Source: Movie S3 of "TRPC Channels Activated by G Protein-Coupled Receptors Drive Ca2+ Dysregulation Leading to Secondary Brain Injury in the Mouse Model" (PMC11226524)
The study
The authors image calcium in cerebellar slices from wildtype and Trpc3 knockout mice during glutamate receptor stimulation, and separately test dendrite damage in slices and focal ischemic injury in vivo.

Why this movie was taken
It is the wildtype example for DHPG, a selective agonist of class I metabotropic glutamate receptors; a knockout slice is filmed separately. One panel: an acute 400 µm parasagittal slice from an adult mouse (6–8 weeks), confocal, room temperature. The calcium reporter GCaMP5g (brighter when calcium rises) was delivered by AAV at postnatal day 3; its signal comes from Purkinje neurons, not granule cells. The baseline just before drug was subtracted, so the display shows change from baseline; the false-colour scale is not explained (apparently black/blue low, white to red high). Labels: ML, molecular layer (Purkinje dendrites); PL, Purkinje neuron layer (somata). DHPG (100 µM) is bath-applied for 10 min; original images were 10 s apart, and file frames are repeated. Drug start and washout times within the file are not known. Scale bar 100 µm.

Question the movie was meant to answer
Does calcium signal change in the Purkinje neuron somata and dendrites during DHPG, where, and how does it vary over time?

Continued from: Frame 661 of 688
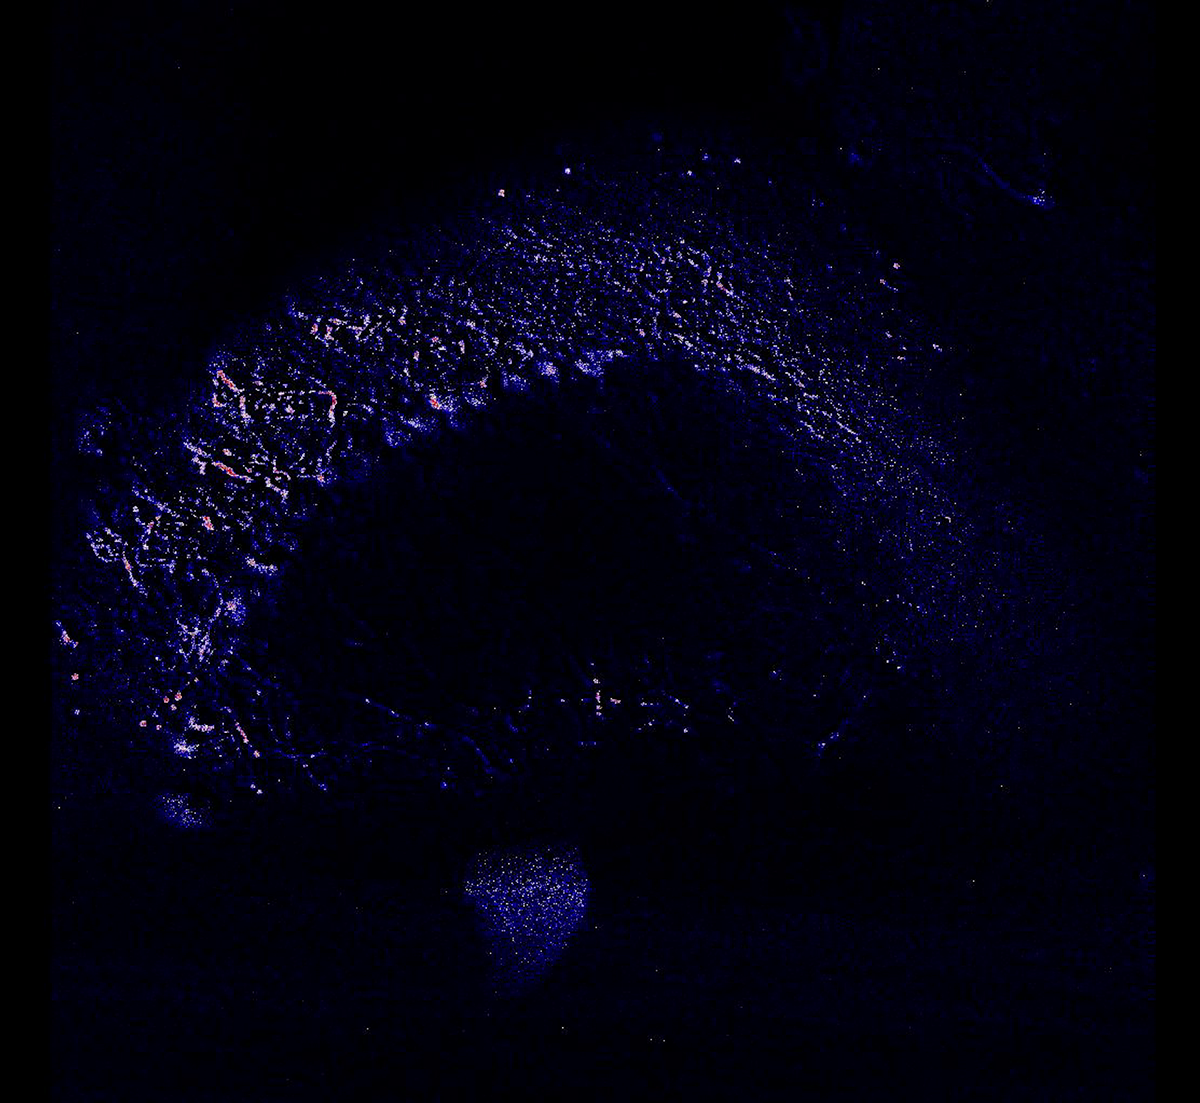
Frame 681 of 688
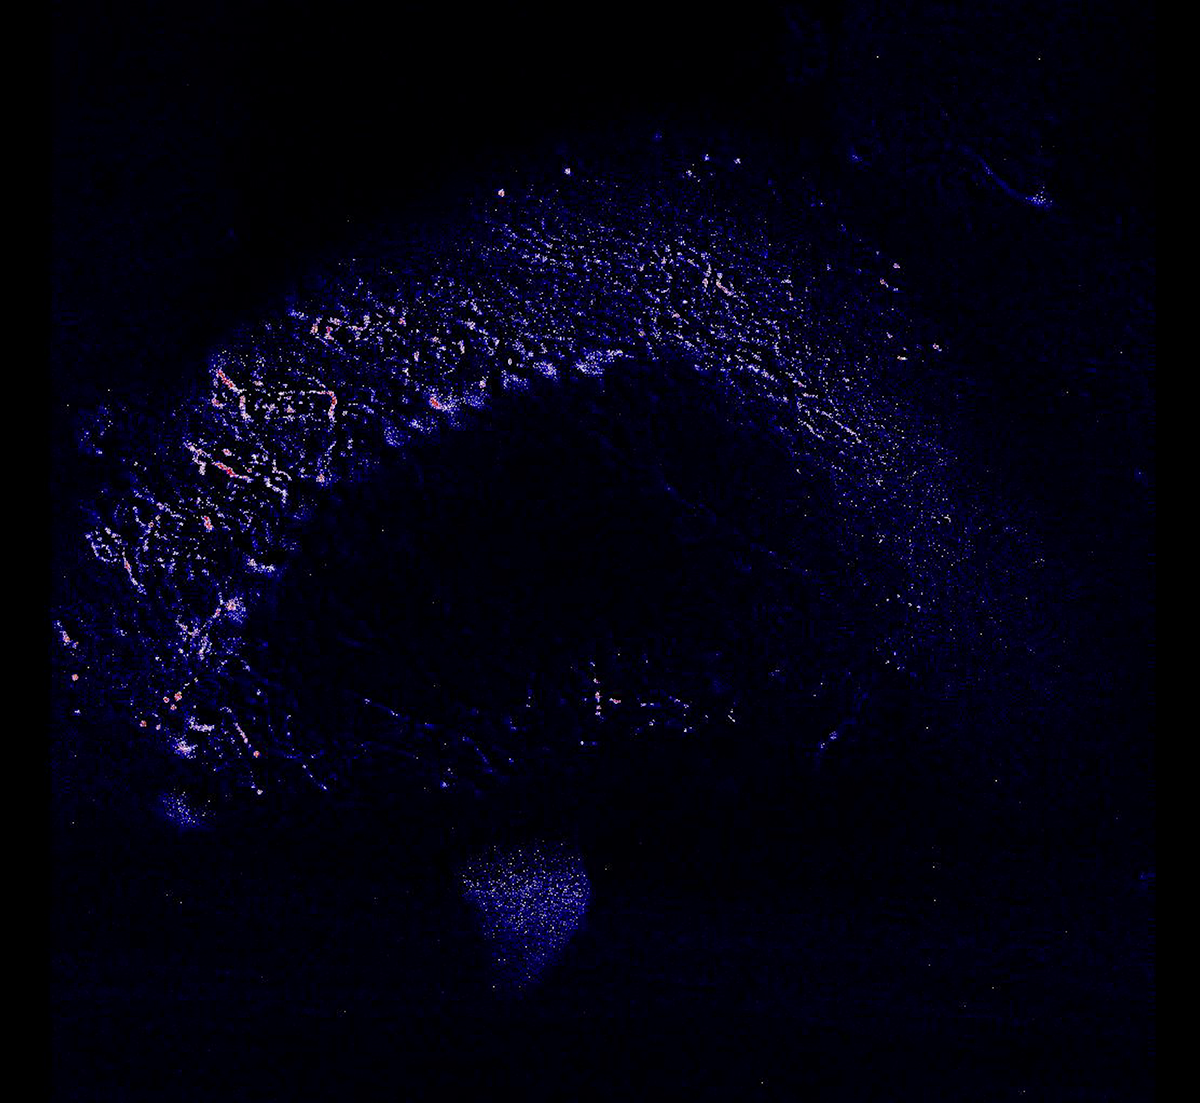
The Purkinje neurons stay in their weak late phase across two new images (20 s), with no new somatic transient and no rise spreading through the arbor. The active proximal dendrite stays above its resting level without recovering its earlier strength, and its soma flickers within the range seen between neighbouring images. The fixed dendritic outlines persist, still fitting tissue shift better than calcium.

Near the end of the movie, the calcium response reads as staggered somatic transients in some cells, a few of them rising twice and most over within about four minutes of the first rises. One soma held a lower plateau for about a minute longer, and one proximal dendrite stayed active for about four minutes. Since the recording probably ends with the DHPG application, this waning is more likely the cells' own limit on entry or release than washout; desensitization, feedback on TRPC3, store depletion and altered firing remain unresolved. TRPC3's share cannot be judged from this wildtype slice alone; that needs the knockout comparison.

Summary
DHPG activates mGluR1 on Purkinje neurons. From other work, Gq signalling then releases ER calcium through IP3 and opens TRPC3, which depolarizes the cell and can recruit voltage-gated calcium entry. GCaMP5g reports the summed calcium. After the opening card, the file holds 60 images at 10 s, matching the 10 min application, so washout is probably not shown. Somata stay near baseline for about a minute; one rises at frame 151 and a cluster in the same limb by frame 161. I count times from frame 151, at 1 s per file frame. By 20 s (frame 171) more somata join, and a patch of outer dendrite brightens, then ends by the next image. Over about 1–2 min (frames 211–261) somata fall out of step, and at least two rise a second time. Most decline by 2.5 min (frame 301), and the last strong soma, a late joiner beside the original far-end cell, fades by about 4 min (frame 391). One soma keeps a lower plateau until about 5 min (frames 441–481). A proximal dendrite becomes active at about 5 min (frame 441) and waxes and wanes to the end. Calcium supply probably wanes while pumps clear it; desensitization, calcium feedback on TRPC3 (PMC6116156), store depletion and altered firing remain possible causes.

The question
The movie answers this largely. Somatic calcium clearly changes: a subset of somata in one limb rises (frames 151–191), follows staggered and sometimes repeated transients (211–261) and falls to a weak level (301–391). The opposite limb adds only faint somatic signals, the clearest from about frame 441. Dendritic change is local: an outer patch (171) and one proximal branch that stays active for about four minutes (441–681). No rise sweeps the arbor, although brief or spine-confined signals could be missed at 10 s sampling. In the paper's glutamate movie, apparently of the same slice, the arbor does fill, so the sensor can report it. The sharpening dendritic outlines late on (481–681) look more like tissue shift than calcium: bright edges and dark gaps grow together, and axons and the knockout slice show similar sharpening. The authors describe sustained dendritic loading; here only the one branch supports that clearly. In the knockout DHPG movie, fewer and weaker soma-sized signals appear, reaching half their height about 2.5–6.5 min after the recording starts, against 1–2 min for the main wildtype somata. This is the direction expected if TRPC3 supports the response, but it is one slice each, with unknown sensor levels. This slice alone cannot separate entry from release.

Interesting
1. Neighbouring somata respond asynchronously under a shared bath drug (frames 151–261), and at least two fall and rise again. A second rise argues against a one-way loss of mGluR1 signalling or stores in those cells; each may cycle between entry or release and clearance. I am confident of the staggering and the repeats, not their cause. Faster imaging with tetrodotoxin, calcium-channel blockers or store depletion, plus a dye tracking drug arrival, would test it.

2. A proximal dendrite is active late, for about four minutes, while its soma stays modest (frames 441–681). This could mean local mGluR1 signalling outlasts the somatic response. I am fairly sure the signal is calcium, since nearby outlines stay fixed while it rises and falls, but it occurs in one cell and may be spontaneous. Fast imaging with a calcium-insensitive marker, an mGluR1 antagonist and store depletion would help.

3. The opposite limb responds only faintly, and its clearest soma is late (about frames 441–501). In the glutamate movie of what appears to be the same slice, several somata there respond, some strongly, so absent sensor cannot be the whole reason. Glutamate also opens ionotropic receptors, so a weaker mGluR1–TRPC3 pathway, poor drug access or depth are possible. TRPC3 is present in all Purkinje cells but higher in zebrin-negative ones (PMC6733575); zebrin bands run parasagittally, so both limbs in this plane may well share a band, which weakens that explanation. Confidence is low. Repeating DHPG with a depolarizing control, and staining for zebrin, mGluR1b and TRPC3, would distinguish them.

Problem to work on: Each line in the listing above that contains "during" should be copied.

Task solution:
The authors image calcium in cerebellar slices from wildtype and Trpc3 knockout mice during glutamate receptor stimulation, and separately test dendrite damage in slices and focal ischemic injury in vivo.
Does calcium signal change in the Purkinje neuron somata and dendrites during DHPG, where, and how does it vary over time?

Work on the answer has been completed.